_WHAT THIS TASK INVOLVES_
Read through the listing, and wherever a line holds the word "immature", return it.

- Opening Delimiter -

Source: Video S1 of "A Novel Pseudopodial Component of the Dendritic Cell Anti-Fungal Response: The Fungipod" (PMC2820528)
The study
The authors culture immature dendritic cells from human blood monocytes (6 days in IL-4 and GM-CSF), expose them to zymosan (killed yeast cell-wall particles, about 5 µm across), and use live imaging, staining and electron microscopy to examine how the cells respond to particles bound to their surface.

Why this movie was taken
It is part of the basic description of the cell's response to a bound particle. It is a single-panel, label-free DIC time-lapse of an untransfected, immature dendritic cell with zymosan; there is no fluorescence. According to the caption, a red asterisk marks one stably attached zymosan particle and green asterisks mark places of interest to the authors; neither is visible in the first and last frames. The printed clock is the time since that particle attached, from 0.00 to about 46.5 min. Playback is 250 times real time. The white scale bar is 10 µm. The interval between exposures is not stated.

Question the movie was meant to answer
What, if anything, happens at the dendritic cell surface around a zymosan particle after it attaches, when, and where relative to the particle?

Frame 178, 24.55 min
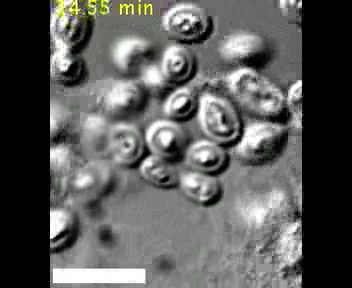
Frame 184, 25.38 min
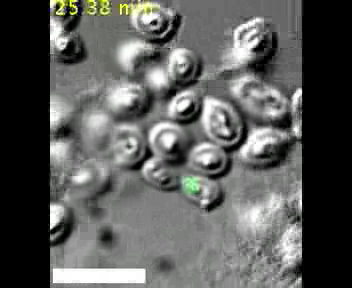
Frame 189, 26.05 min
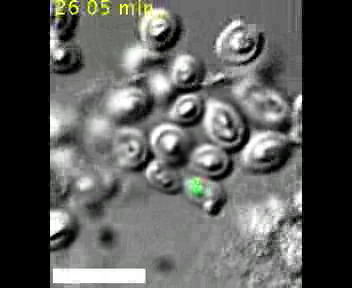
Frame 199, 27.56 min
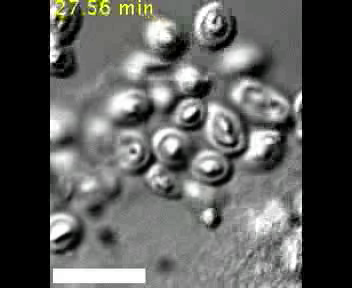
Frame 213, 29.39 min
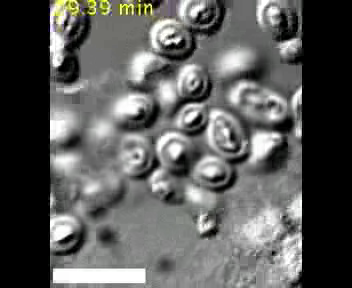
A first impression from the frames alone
A late, one-sided membrane structure cycles beside a bound particle for about 20 minutes without visible closure. Seen: no protrusion is evident at the marked particle for nearly 24 min. A pale spot then becomes a knob by about 26 min, and one place is reshaped through spikes, loops and rims until about 46 min. Margin ruffles elsewhere usually last a minute or two. Established: a conventional phagocytic cup usually closes within minutes of engagement and follows the particle surface. Inference: this is a long-lived dorsal protrusion nucleated at a mature contact, not a slow cup. DIC shows neither actin nor closure, and tilting of the particle could contribute to the early shapes.

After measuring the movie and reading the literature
Late membrane stalk on a yeast particle: known
About 24 minutes after a yeast particle sticks to this dendritic cell, a lasting and constantly reshaping structure appears at the particle's inward edge, which is the "fungipod" that the source paper names and illustrates with this very movie.

This movie cannot test the cause: it has no actin, membrane or height signal and no control particle. Within that limit, the first reader's observation largely holds, for 2 of 7 tracked particles on one cell.

The marked particle keeps its appearance until about 24 min after attachment. A pale spot then shows at its inward edge (frames 174-178), becomes a knob by 25.5-26.6 min, and passes through spikes, a loop and rims until the last frame. Its similarity to its own earlier image falls below 0.85 at 25.2 min. The sister particle does the same near 30 min, which the first reader left out. Of the other five, four show no clear structure and one is uncertain late. A thin margin fold beside the sister lasts only about 2.5 min.

Several measurements go against parts of the claim. 'Cycles' is not supported: the contrast shows no period beyond an autoregressive null (p=0.22). The similarity score is not specific, because two particles without a clear structure also cross its threshold. The authors' asterisks overlie both particles near the measured onsets, and the abrupt blur at frame 193 falls on what looks like a codec keyframe. Particle tilt probably adds to the early shapes. None of these produces a structure that loops and persists for 20 min.

The best explanation is a nascent fungipod, started late at a stable contact. Time, place and persistence are seen; actin, receptor and dorsal origin are inferred from the paper's other experiments. Videos S2, S5 and S6, chosen by the authors, all show long-lived particle-linked protrusions, and S2 shows a ragged one maturing. None records attachment followed by onset, so the delay was not retested. One-sided coiling uptake remains possible alongside it (Figure 6).

The source paper reports all of this. The text cites this movie for protrusions forming only after prolonged association, typically 0.5-2 h. Figure 1H prints this event with arrows. Figures 2D and S3 plot formation times. The reader's proposed bead control was done, with no fungipods on non-specific beads. The nearest other paper opened, on neutrophils, describes an outward push on zymosan followed by engulfment within minutes, a quicker and different response.

What is left is a hint from two particles, confounded with binding time, that the innermost ones respond first. The interpretation is right, but it is the paper's main finding.

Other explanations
1. One-sided (coiling) engulfment: about 5%. For: the paper shows actin/cortactin wedges at particles, with or without fungipods, and monolateral engulfment in thin sections (Figure 6D, E, G). Against: on A the structure extends away from the particle. DIC cannot exclude it, and both could coexist.
2. Particle tilt, bud or local defocus as the whole explanation: about 1%. For: A becomes a blurred pale blob by frame 193 and B blurs by about 241. Against: the structure appears before the blur on A, then loops and forms rims for 20 min. As a contributor to the early shapes: likely.
3. Codec or asterisk artefact: under 1% for the structure; it does affect the onset frames and frame 193.
4. Ordinary margin fold: under 1%; the one followed here lasts about 2.5 min against over 20 min (n=1).

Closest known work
PMC2820528 (source; opened): the same event, same movie and same interpretation. Left as extra: only this clip's particle-by-particle times, the failed periodicity test, and the overlay and codec caveats; no new biology.
PMC3029235 (opened): human neutrophils push zymosan outward (1.03 +/- 0.3 um) before engulfing it in 167 +/- 73 s. Same: a protrusive, outward first response to zymosan. Different: seconds to minutes rather than tens of minutes, immediate, and ends in uptake; no long-lived stalk.

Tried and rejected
Periodicity: no excess over AR(1), p=0.22. Similarity drop as an automatic detector: rejected, since D and G cross threshold without a clear structure and C, which may have one, does not. Global focus drift: rejected by E and F. Abrupt blur at frame 193 as a sudden biological event: rejected, coincides with a keyframe and overlay removal.

- Closing Delimiter -

_ANSWER FOR THE TASK_
The authors culture immature dendritic cells from human blood monocytes (6 days in IL-4 and GM-CSF), expose them to zymosan (killed yeast cell-wall particles, about 5 µm across), and use live imaging, staining and electron microscopy to examine how the cells respond to particles bound to their surface.
It is part of the basic description of the cell's response to a bound particle. It is a single-panel, label-free DIC time-lapse of an untransfected, immature dendritic cell with zymosan; there is no fluorescence. According to the caption, a red asterisk marks one stably attached zymosan particle and green asterisks mark places of interest to the authors; neither is visible in the first and last frames. The printed clock is the time since that particle attached, from 0.00 to about 46.5 min. Playback is 250 times real time. The white scale bar is 10 µm. The interval between exposures is not stated.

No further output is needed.